At Seventeen, the September back-to-school issue had about 25 percent more pages than a normal issue, with no additional help other than an army of summer interns. “It’s a brutal grind,” said Ann Shoket, the magazine’s editor in chief. “When Friday afternoon rolls around, I can hear everyone’s cellphones ringing, and I see the resignation in their faces because we’ve got to ship more pages.”

Ms. Byrd, of Glamour, had her strategy figured out this year. She left for a two-week vacation in late April, before her magazine’s fall issues started production, editing and turning in her stories before flying to a wedding in Greece. “When I came back, we had a new creative director,” she said — and a complete redesign of the magazine. That meant Ms. Byrd had to rethink and rework articles that she had thought she’d finished. “You come back from vacation like, la-di-dah — oh, O.K.,” she said.

This year, Ms. Shoket took work with her to the Hamptons on Fourth of July weekend. (“It’s the chic new accessory — page proofs,” she said.) Cindi Leive, the editor in chief of Glamour, said she hasn’t had a Fourth of July since 1992.

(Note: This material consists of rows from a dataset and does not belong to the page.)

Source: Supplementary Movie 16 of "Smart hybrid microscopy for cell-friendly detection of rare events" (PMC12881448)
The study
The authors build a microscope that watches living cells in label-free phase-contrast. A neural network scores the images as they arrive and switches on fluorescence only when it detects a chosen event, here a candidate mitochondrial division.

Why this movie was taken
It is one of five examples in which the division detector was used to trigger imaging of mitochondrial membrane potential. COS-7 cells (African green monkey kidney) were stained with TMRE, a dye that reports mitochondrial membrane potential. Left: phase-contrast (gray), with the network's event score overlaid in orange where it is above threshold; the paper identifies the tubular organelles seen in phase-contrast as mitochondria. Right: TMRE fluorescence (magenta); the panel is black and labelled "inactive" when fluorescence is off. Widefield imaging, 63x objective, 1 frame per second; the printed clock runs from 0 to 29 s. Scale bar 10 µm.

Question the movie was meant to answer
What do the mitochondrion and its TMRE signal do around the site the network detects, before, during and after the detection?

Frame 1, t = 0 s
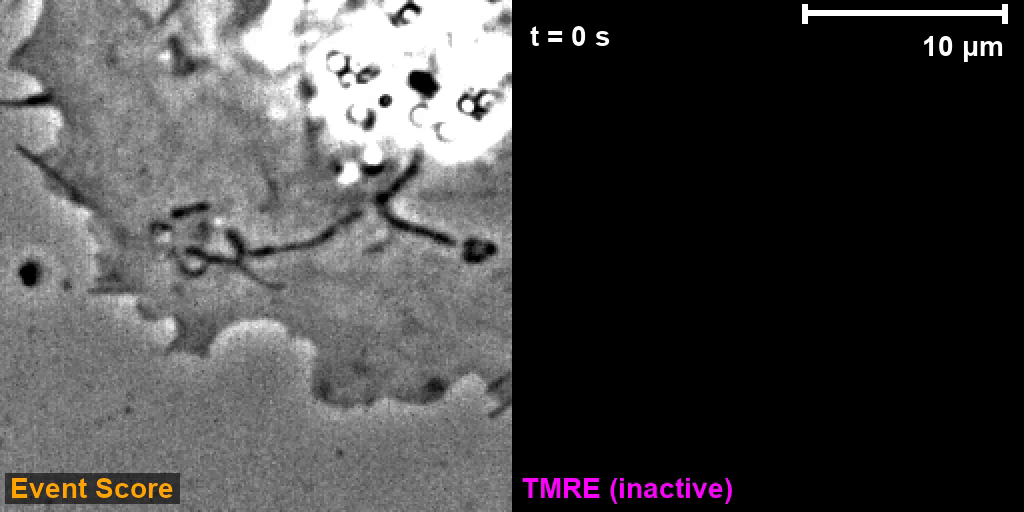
A COS-7 cell has spread a thin lamella, and in this flat margin single mitochondria can be followed without a label because their dense contents slow light more than the surrounding cytosol, making them dark threads in phase-contrast. The thick cell body beside it is crowded with round vesicles or droplets, and its mitochondria are hard to resolve.

Mitochondria respire and pump protons across the inner membrane. The resulting potential, negative inside, drives ATP synthesis and draws in the cationic dye TMRE. Their shape is remodelled continually: motors pull tubules along microtubules, mitofusins and OPA1 fuse them, and in other work ER contacts and actin constrict a site before DRP1 cuts it. The experiment asks whether potential holds, dips or differs between the daughters around such a cut.

At present, one long tubule lies between a looped cluster near the cell edge and a sharply bent mitochondrion that reaches the cell body. Its outer end is a blunt stub. Just inward of that stub, a thinner tubule from the cluster's loop meets or crosses it and continues as a fine side thread, so this may be one branched mitochondrion or two in contact. Its inner end stops about a micrometre short of the bent mitochondrion; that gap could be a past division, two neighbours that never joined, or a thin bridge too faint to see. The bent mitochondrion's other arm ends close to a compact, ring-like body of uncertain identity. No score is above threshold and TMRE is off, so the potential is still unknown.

Still, another tradition in magazine publishing — top editors leaving early while underlings are left behind — hasn’t entirely been overturned. Earlier this summer, the glass hives within the Hearst Tower on Eighth Avenue buzzed with drones working late, yet Amy Gross, the editor in chief of O, could be seen going down the lobby escalator more than one Thursday afternoon, a bright yellow rolling bag in tow. (Ms. Gross, who retired this month, traveled often on business, said a spokeswoman for the magazine. “If someone saw her with a suitcase, that would not have been the least bit unusual,” she said.)

While publishing companies attribute the changes in summer hours to everything from fluctuations in printing schedules to, at Martha Stewart Living Omnimedia, increased business in both its media and retail areas, publishing insiders suspect other forces are at play. In the tough economy, it’s more about squeezing as much as possible from fewer employees, some say, and jobs are so scarce that nobody is going to complain.

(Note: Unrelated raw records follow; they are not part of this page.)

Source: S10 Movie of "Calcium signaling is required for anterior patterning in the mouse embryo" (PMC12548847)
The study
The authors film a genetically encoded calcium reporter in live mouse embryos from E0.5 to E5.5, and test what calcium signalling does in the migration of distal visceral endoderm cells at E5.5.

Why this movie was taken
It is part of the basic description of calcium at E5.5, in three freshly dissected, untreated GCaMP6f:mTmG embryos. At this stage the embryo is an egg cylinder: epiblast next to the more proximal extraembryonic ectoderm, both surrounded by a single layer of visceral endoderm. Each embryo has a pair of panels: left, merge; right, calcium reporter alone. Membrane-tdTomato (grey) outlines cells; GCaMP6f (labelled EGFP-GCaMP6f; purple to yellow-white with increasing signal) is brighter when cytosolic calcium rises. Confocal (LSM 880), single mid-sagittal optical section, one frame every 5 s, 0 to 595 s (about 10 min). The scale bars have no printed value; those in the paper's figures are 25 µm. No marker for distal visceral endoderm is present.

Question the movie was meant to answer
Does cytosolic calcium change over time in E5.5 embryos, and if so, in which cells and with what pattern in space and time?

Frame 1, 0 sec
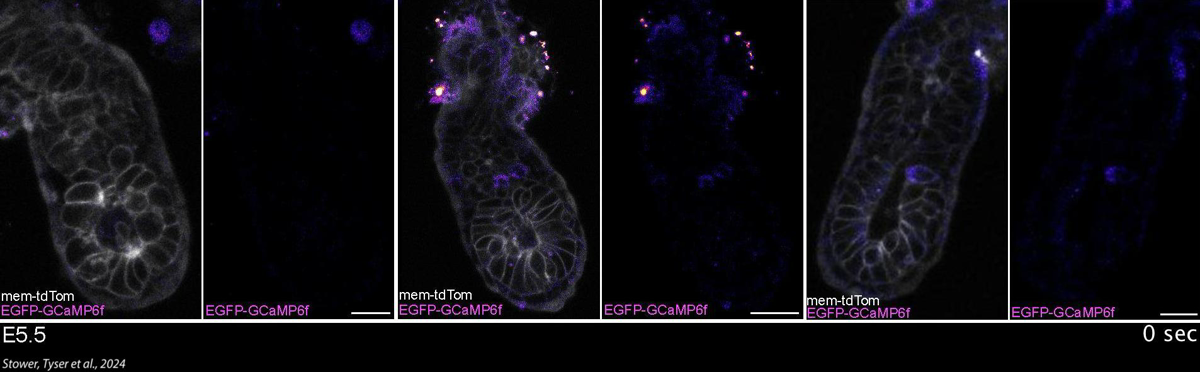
Each of these three E5.5 embryos is an egg cylinder. The epiblast, which will form the fetus, lies distally against the extraembryonic ectoderm, and a single layer of visceral endoderm wraps both. The epiblast is a polarised epithelium: in the second and third embryos its wedge-shaped cells point their apices at a central cavity, small in one and slit-like in the other. In the first, several cells are rounded, some perhaps for division, and membrane-tdTomato is concentrated where apices appear to converge.

In animal cells generally, pumps keep cytosolic calcium near 100 nM, so brief release from the endoplasmic reticulum or entry across the plasma membrane can act as a signal. GCaMP6f brightens when calcium binds its calmodulin domain, and sampling every 5 s should catch transients lasting tens of seconds. The movie asks which tissues produce them, and whether neighbours fire together.

At this instant most cells are near baseline. In the third embryo a stretch of proximal flank endoderm is clearly lit, about as brightly as one cell at the proximal end of the cavity; that cell's apex faces the cavity, so it is probably epiblast. A few cells near the epiblast–extraembryonic boundary are bright in the second embryo. The intense spots at the second embryo's proximal end are probably dissection-damaged cells or debris. One frame cannot separate a transient from steadily high calcium or reporter level.

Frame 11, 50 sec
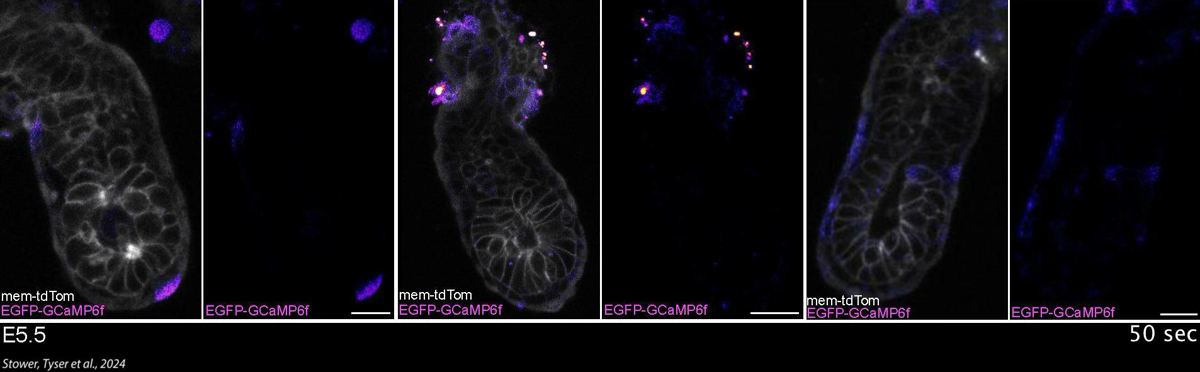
Visceral endoderm cells are producing brief, asynchronous calcium transients, while most epiblast cells stay near baseline. In the first embryo, a distal-flank endoderm cell still dark at 40 s is strongly lit by 45 s. In the third, the proximal flank stretch lit at the start is dark by 15 s, and other endoderm cells brighten and dim within roughly 10–20 s. Tissue outlines barely move and new reporter synthesis would be far slower, so cytosolic calcium itself is probably changing, perhaps by IP3-triggered release from the endoplasmic reticulum followed by pumping back.

On one flank of the third embryo, two separate endoderm patches at 40 s become a long stretch of several cells by 50 s. Calcium or IP3 may pass between neighbours through gap junctions, but independent firing, or a wave entering from outside this section, would look similar.

In the second embryo, the cells lit earlier near the epiblast–extraembryonic boundary fade; nearby cells brighten around 25 s, then go dark, so inner tissue also fires. The cell by the third embryo's cavity, probably epiblast, dims by about a third over the first 25 s and then holds a steady level, so at least part of its signal is falling calcium; the rest could be sustained calcium or high reporter level.

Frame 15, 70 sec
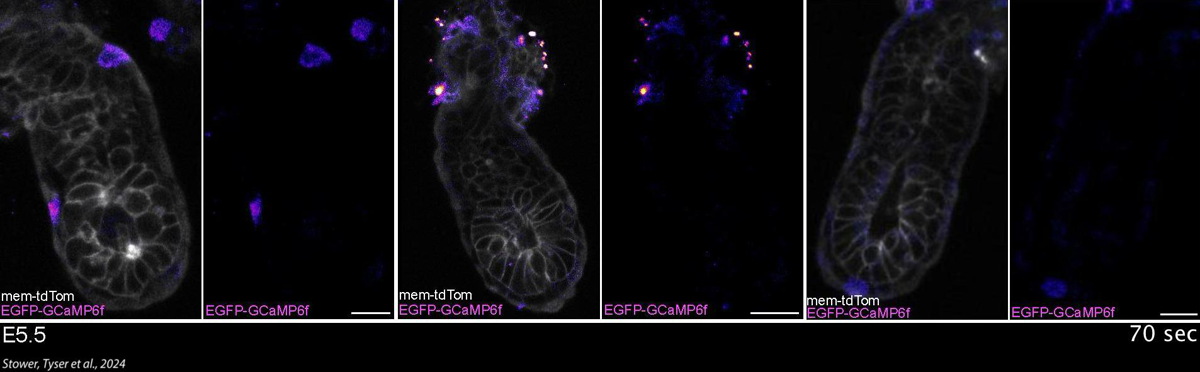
Visceral endoderm cells both fire alone and, at one site, appear to hand activity to a neighbour. In the first embryo, the distal-flank cell stays high to 55 s; by 60 s it is dark and the endoderm just proximal to it, unlit at 50 s, has brightened, nearly fading by 65 s. A new cell rising as its neighbour clears fits calcium or IP3 crossing gap junctions, although chance firing is possible. By 70 s, two distant endoderm cells are lit, one proximal and one on the opposite flank, while their neighbours stay dark. Those favour cell-autonomous release, probably from the endoplasmic reticulum, over a spreading wave, at least in this section.

In the third embryo, the long lit stretch breaks into patches before fading, so its cells recover at different times. A distal-tip cell lights by 55 s and is dimming at 70 s; no marker shows whether it is distal visceral endoderm. On the flank opposite the stretch, signal expands from 55 to 60 s, within one cell or into a neighbour, and is gone by 65 s.

The probable epiblast cell beside the cavity holds its level to 60 s and then drops sharply at 65 s, so its brightness was a calcium rise lasting at least a minute, not simply high reporter level. The second embryo's cylinder stays quiet.

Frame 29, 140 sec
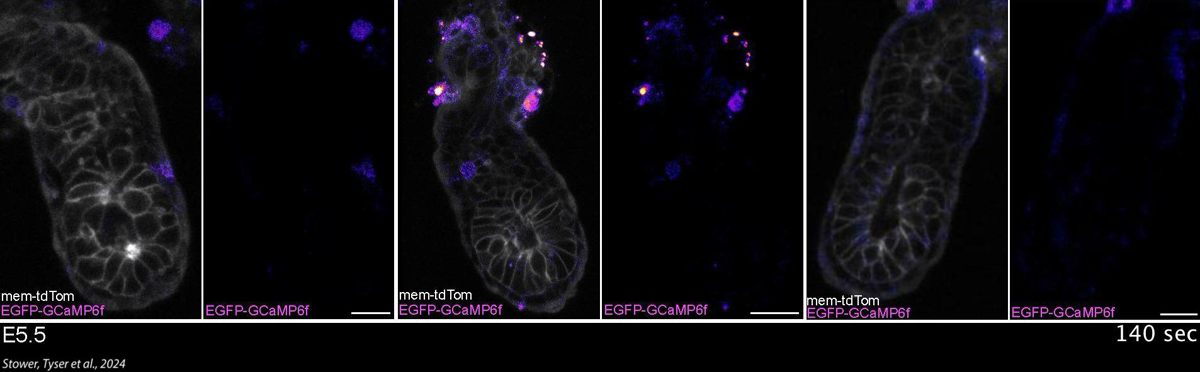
Visceral endoderm cells keep producing separate transients, and one of the strongest lasts under 10 s. In the first embryo, both cells lit at 70 s are dark by 80 s. At 90 s the cell just proximal to the flank site that lit at 70 s fills with intense signal; it is dark at 85 s and again by 95 s. Release can thus be very brief, and the 15–20 s lag after its neighbour fits a delayed trigger through gap junctions, or chance. Cells on both flanks around the epiblast light at 95 s, one again at 115 s, and another nearer the extraembryonic boundary at 140 s. In the third, a single cell beside the epiblast is lit from 75 to 85 s and dark by 95 s, its neighbours staying dim.

Duration varies: a thin endoderm stretch over the third embryo's extraembryonic ectoderm is lit from 110 to 130 s and nearly gone by 140 s. Differences in IP3 production, store release or pump activity could explain this, but the movie cannot separate them.

The second embryo's cylinder is no longer quiet. One flank endoderm cell lights at 85 s, goes dark at 90 s and lights again at 95 s; probable extraembryonic ectoderm cells follow at 110–140 s, while its epiblast stays near baseline. A proximal patch there also brightens by 140 s beside steady spots, so that region's signal is not all inert debris.

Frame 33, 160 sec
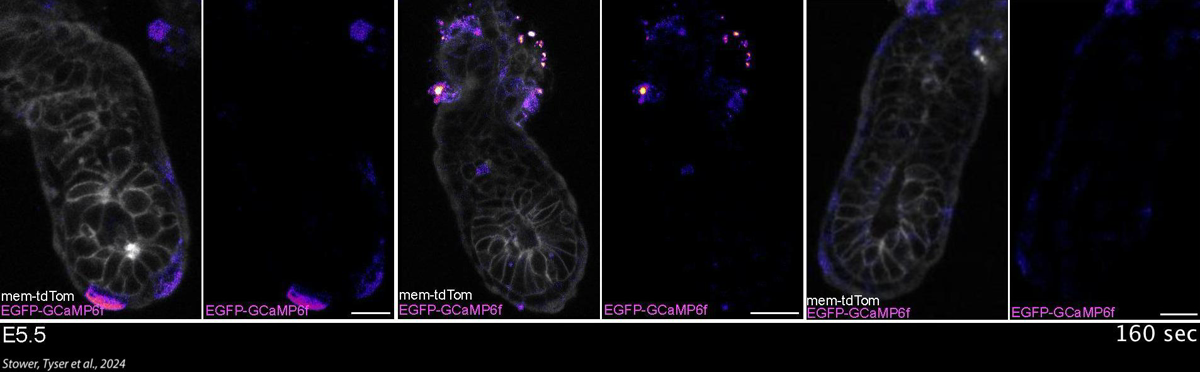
Visceral endoderm cells around the first embryo's epiblast become active in quick succession, each on its own time course. The flank cell lit at 140 s brightens distally by 145 s, as calcium spreads along one elongated cell or into a neighbour, then fades unevenly through 160 s. A distal-flank cell rises weakly at 145 s and strengthens at 155 s, when the endoderm just proximal to it also lights. These two sites lit in the same order at 45–60 s, which makes local relay through gap junctions more likely than chance. A distal-tip cell goes from dark to intensely lit between 155 and 160 s. Such fast rises and slower falls fit channel opening followed by pumping.

Seen overall, the order of separate sites runs toward the tip, but within the distal-flank pair it runs away from it, and dark endoderm separates the pair from the other sites. That argues against one wave, though a link outside this section remains possible. The tip cell lies where distal visceral endoderm forms, though its identity is unmarked.

In the third embryo, a small flank patch flashes only at 145 s, probably lasting under 10 s. In the second, the probable extraembryonic ectoderm cell fades and another nearby lights at 155 s; the epiblast stays near baseline.

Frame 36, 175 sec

Shea Daspin is one who’s not complaining. An intern at Interview and new to the city, she has worked long hours on the culture magazine’s September fashion issue. “Obviously I like to get out when it’s light out so I can go for a run or something, but I don’t mind if my internship takes up my whole day,” she said. “I don’t go to the Hamptons or anything.”

Fashion and beauty magazine employees also get perks those at other companies don’t enjoy. In Style gives its people summer goody bags, which this year included books, bronzer and a Rihanna CD. At Marie Claire, Joyce Corrigan, senior editor at large, said that the beauty department is always setting out free sunscreen and that there is “a ridiculous amount of chocolate around to keep the energy up.”

Still, some can’t shake the feeling that summer shouldn’t be this way. An intern at Condé Nast is envious of friends with internships in other fields. “They’re out having their cool New York summer,” the intern said in an e-mail message. “Those of us in the magazine world are here past dinner, and then by the time we leave are far too tired to go out drinking. I guess it’s a good thing. It’s an honor that they take us seriously enough to work us this hard. But, man, I’d love a nap.”